By Michael E. Nielsen, Ph.D.
I was fortunate to be invited to a conference, Religion at the End of the Twentieth Century, held September, 1997, at Sevastopol State Technical University. I was invited to this interdisciplinary conference by Anatoly Glushak and Yuri Skomorowski, who teach at SSTU. I thought that you might like to hear about some of the things I experienced and learned while I was at the conference, and in Kyiv and Moscow on my way to and from the conference.
The entire experience was fascinating, and left me wanting to know more about the region’s people and culture. Still, one of the important benefits of the trip is that, as I have reflected on the experience, I realize that I learned quite a bit about religion in my own country as well as in Ukraine and Russia. Here are some thoughts, and a few snapshots as well.
One of the most consistent things I noticed while on this trip was how religion manifests itself as a social institution. Of course, there are many examples of this occurring in my own country, but some how it is easier for us to notice this kind of thing when we are out of our own culture and experiencing a different one. Chances are, you can see the same kind of thing near you. For example, you might live in a predominantly Christian community in the USA. If so, you probably have noticed that people who know each other at church also spend time together in other activities. Or, maybe the last election included some candidates who were endorsed by a church. These are some local (for those of us in USA) examples that illustrate the social aspects of religion. What about how religion is part of society in Ukraine?
One of the most noticeable ways that religion is part of society in Ukraine and Russia is through formal governmental arrangements.

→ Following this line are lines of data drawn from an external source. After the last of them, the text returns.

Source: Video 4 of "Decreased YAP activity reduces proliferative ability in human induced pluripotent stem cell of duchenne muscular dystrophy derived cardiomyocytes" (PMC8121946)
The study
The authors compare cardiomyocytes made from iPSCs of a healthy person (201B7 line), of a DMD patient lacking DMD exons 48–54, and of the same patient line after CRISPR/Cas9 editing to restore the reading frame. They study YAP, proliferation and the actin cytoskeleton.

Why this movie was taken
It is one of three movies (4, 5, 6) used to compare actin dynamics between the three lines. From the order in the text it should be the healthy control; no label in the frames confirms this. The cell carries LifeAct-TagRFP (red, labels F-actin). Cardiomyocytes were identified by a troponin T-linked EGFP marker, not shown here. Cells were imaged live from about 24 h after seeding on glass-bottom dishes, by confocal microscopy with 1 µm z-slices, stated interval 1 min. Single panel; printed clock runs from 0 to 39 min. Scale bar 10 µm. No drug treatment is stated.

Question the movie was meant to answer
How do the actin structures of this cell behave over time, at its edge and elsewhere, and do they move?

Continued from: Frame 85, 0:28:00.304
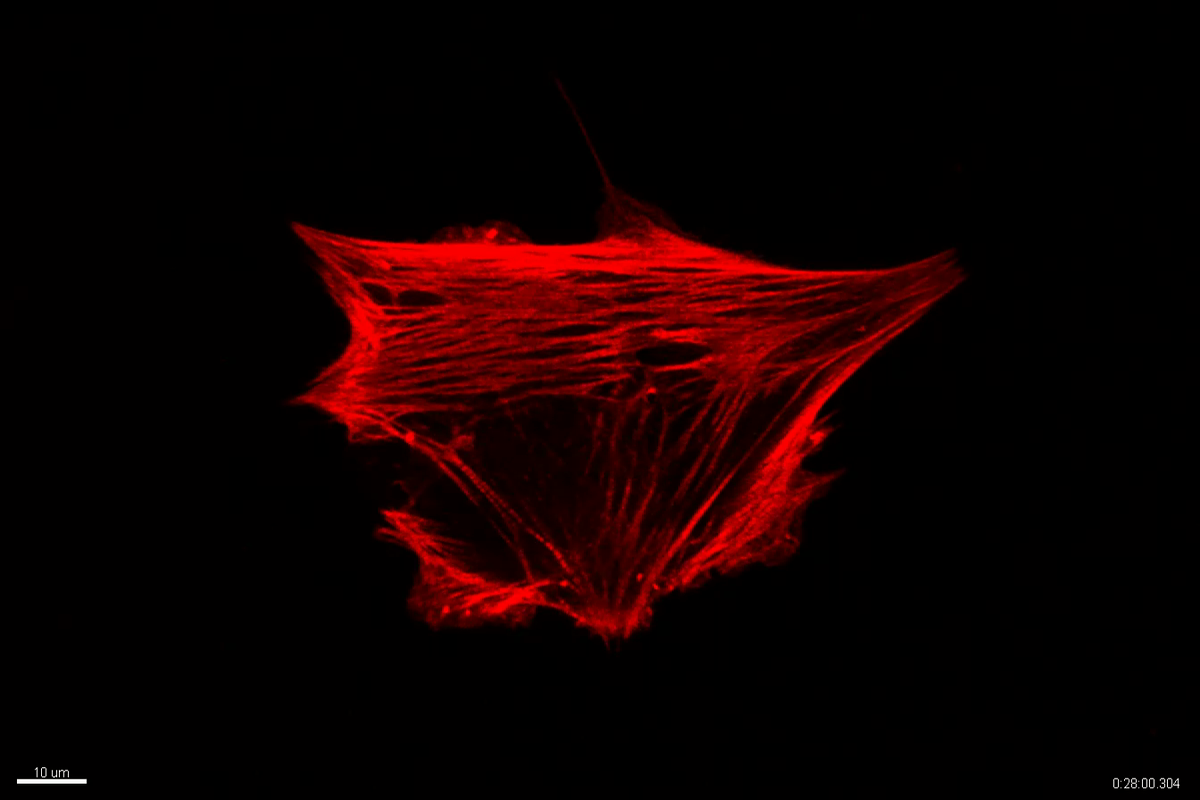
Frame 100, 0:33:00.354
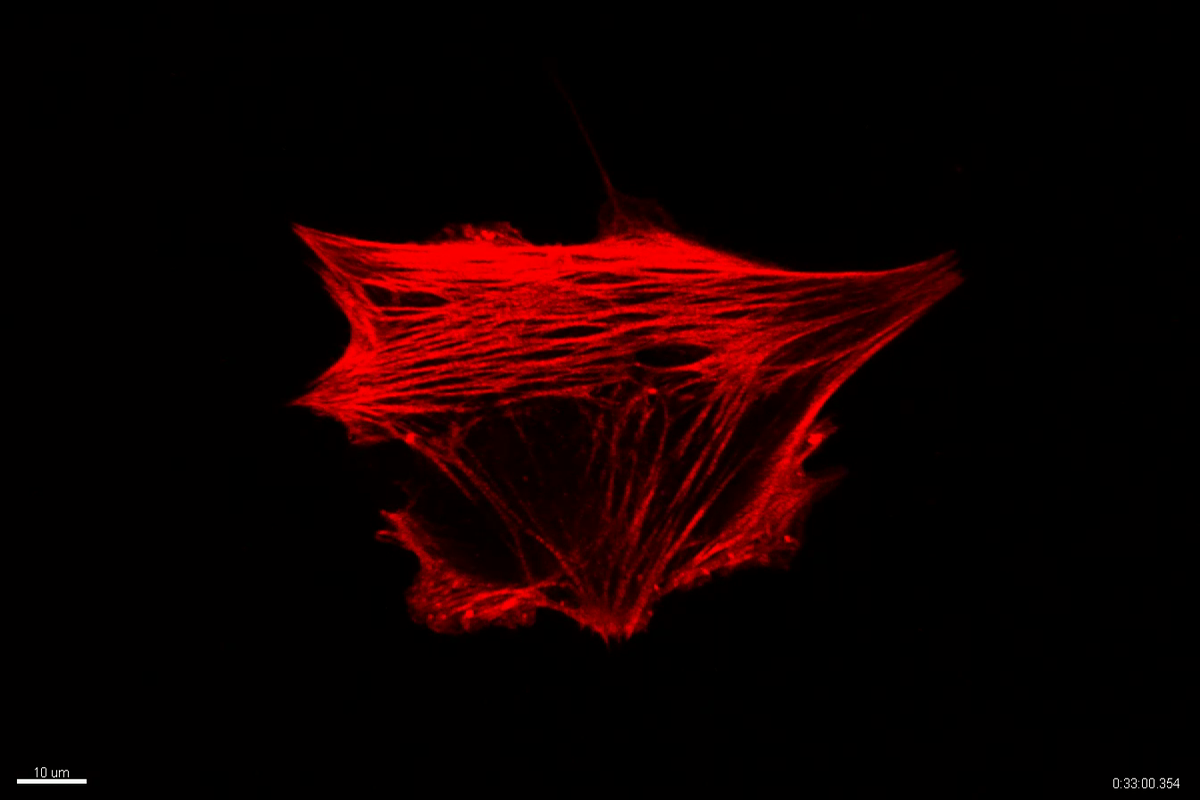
The cell keeps its contractile framework anchored while the flanks beside the apex continue to lose their internal fibres. Compared with 25 minutes, when the main bundles were also bright, those bundles have lost only about a tenth of their signal. The flank beside the lost margin has lost nearly two fifths, and the inner strip of the opposite flank more than half. On the first side, the parallel fibres that pointed toward the apex break down to wisps, leaving a granular actin patch along the edge. On the other, a dark band several micrometres wide now separates the flank from the fan. This is selective disassembly, not simply bleaching or focus, although its trigger is not visible.

The beaded bundle holds its course. It is sharp until about 31 minutes and blurs from 32 while the main bundles and fan sharpen, the same exchange as before, so focus is the likely cause. At about 30 minutes, fan fibres also show beads, so periodic actomyosin is probably not confined to one side. The clump at the bundle's upper end opens into a branched tuft within a minute or two. The rim gap remains and the corners hold without migration.

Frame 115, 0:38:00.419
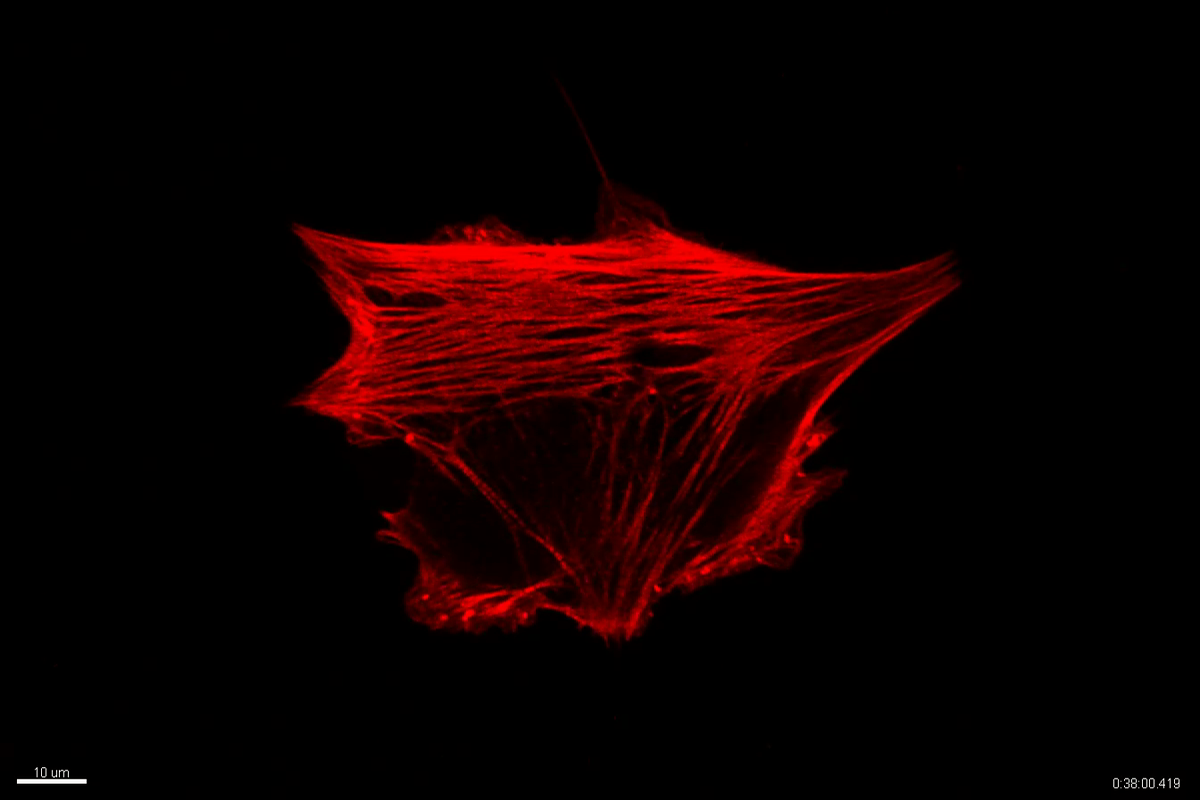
The cell ends this stretch with its framework anchored and its two apical flanks largely emptied of internal fibres. The flank beside the lost margin loses more than a quarter of its remaining signal, and it is now about two fifths below its level at 30 minutes, when focus was similar and the main bundles were no brighter. Only a granular edge and a strap of actin leading toward the apex remain there. The dark band beside the opposite flank changes little now, so loss on that side has nearly run its course. Bright puncta stand out in both flanks.

The beaded bundle sharpens again from about 35 minutes along its earlier course, while the fan and many main bundles dim. This exchange has recurred throughout, so focus remains the likeliest cause, and the bundle's survival supports a lasting periodic structure, still not identifiable as sarcomeric. Folds along the right apical flank become more looped. The thin actin veil at the base of the long process reaches about half a micrometre farther out, probably by local polymerisation. Neither produces sustained advance, the rim gap stays unfilled and the corners hold, so actin turnover here remains uncoupled from migration.

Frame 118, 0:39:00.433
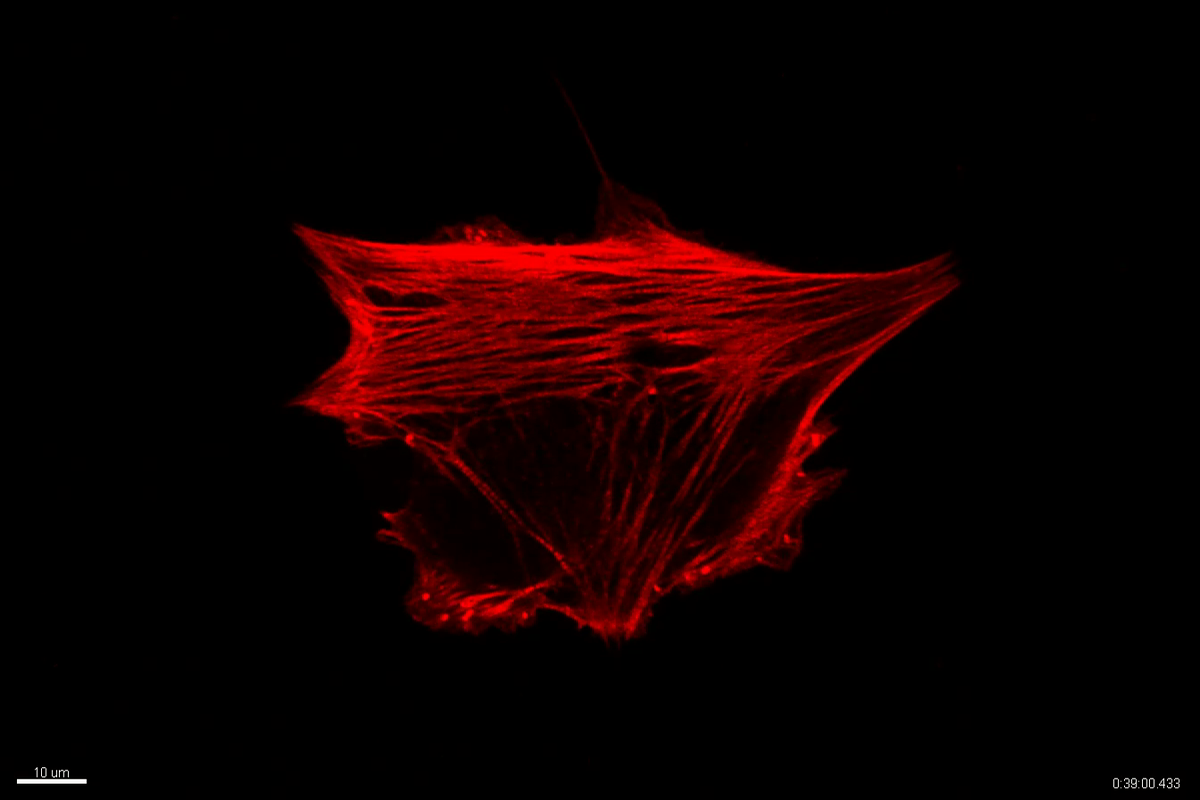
The cell barely changes in this last minute, so its main contractile framework ends the movie still anchored. The corners, concave edges, lens-shaped gap and long process hold position. The beaded bundle beside the lost margin keeps its course and its regular, partly double row of beads, which supports a persistent periodic actomyosin structure. The slight dimming of many main bundles is small enough to be bleaching or focus. Actin in the two apical flanks shifts only subtly, without advance, and the rim gap is still unfilled.

Over 39 minutes, then, the cell's actin does move, partly as local turnover in ruffles, rings and fine strands, and partly as lasting losses: first the rim, then most of the internal fibres of both flanks. The main bundles mostly shift by less than 2 µm, in a shared direction that could include stage drift. They probably stay in place because adhesions balance myosin pull, although neither force nor adhesion was measured. This movie alone cannot say whether that stability depends on dystrophin; that needs the other two lines.

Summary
The cell probably carries its load in long parallel F-actin bundles that pull against anchored corners, while other actin is remodelled or lost around the apex. At 0–6 min, rings and ruffles fringe the apex. They break up or shrink to tufts and knots by about 12 min. Between 12 and 20 min, the margin below the lower left corner loses its F-actin rim, which never refills. A very faint signal still fills the gap nearly to the old outline, so the cell sheet probably remains, without its actin. From about 17 to 38 min, both apical flanks lose most of their inner fibres. At matched focus, 25 to 33 min, the main bundles fall by a tenth, but the left flank by nearly two fifths and the inner right flank by more than half. Bleaching alone cannot explain this.

A beaded bundle beside the lost rim is already present at 7 min, before the loss, and is still there at 39 min. It sharpens at about 7, 15, 21, 30 and 38 min, each time as the main bundles dim, so these changes are probably focal shifts and not reinforcement. Its smooth neighbour does move, sliding about 1 µm toward the gap by 25 min and bowing outward. The span between the upper corners shortens by about 3 µm of nearly 100 µm, through slight contraction or fading tips. Myosin, adhesion and force were not measured.

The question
The movie answers the question partly. Actin structures do move at the edge: ruffles and rings change within minutes (0–12 min), the left rim is lost by about 20 min, and the veil at the base of the long process reaches about 0.5 µm outward by 38 min. Inside, flank fibres disappear and one bundle slides, while the main bundles and beaded bundle keep nearly the same arrangement (compare 7, 20 and 39 min). Most parts shift together by 1–2 µm over 39 min, which may include stage drift, and there is no net migration. Focal shifts limit claims about assembly, and one frame a minute cannot resolve beating or fast flow. One unlabelled cell cannot show a dystrophin effect. The cell of Supplementary Video 2, described as a control, extends and withdraws broad lamellae, so control cells may vary widely; more cells and movies 5 and 6 are needed.

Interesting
1. A bundle with beads about 0.9 µm apart persists beside the lost rim. In human iPSC-derived cardiomyocytes, α-actinin-2 spacing is about 0.5 µm in muscle stress fibres and 1.7 µm in sarcomeres (PMC6307863), so this could be an intermediate or an ordinary stress fibre. I am confident of the beading, but not of its identity or load. Staining α-actinin-2 and non-muscle and cardiac myosin, then cutting the bundle with a laser and measuring recoil, would test both.

2. Flank actin is lost while the parallel bundles survive. Low tension or lost adhesions could make the flanks vulnerable, as could light damage; Lifeact itself can alter stress-fibre dynamics (PMC6397297). I am confident of the loss, but not of its cause. Imaging paxillin with a membrane marker, using traction microscopy, lower light doses and low reporter levels, would separate these.

3. Bright puncta stand out along the flanks later, especially at 28 and 39 min. At least one bright knot formed when a ring-like ruffle filled in at 5–6 min. Others could be actin foci, coated endocytic vesicles or reporter accumulating in lysosomes. I am moderately sure they are real, but fading of surrounding fibres may unmask them. Dextran uptake, a lysosomal dye and phalloidin staining would distinguish these.

Of course, there are many examples of this in recent Soviet history. The Orthodox church was allowed to operate under Soviet supervision. For the ability to continue to operate, they gave up some of their autonomy. This resulted in some interesting arrangements. For example, at Kiev’s Pechersk Lavra (Caves Monastery) you find not only a monastery built around the caves, but also museums devoted to theater and miniaturization, an art school, and other secular endeavors within the walls of the monastery. They presented an interesting contrast to the monastery itself, which is an active religious enterprise. (I should also mention that the buildings there are quite beautiful, and I encourage you to visit them if you ever have the opportunity!)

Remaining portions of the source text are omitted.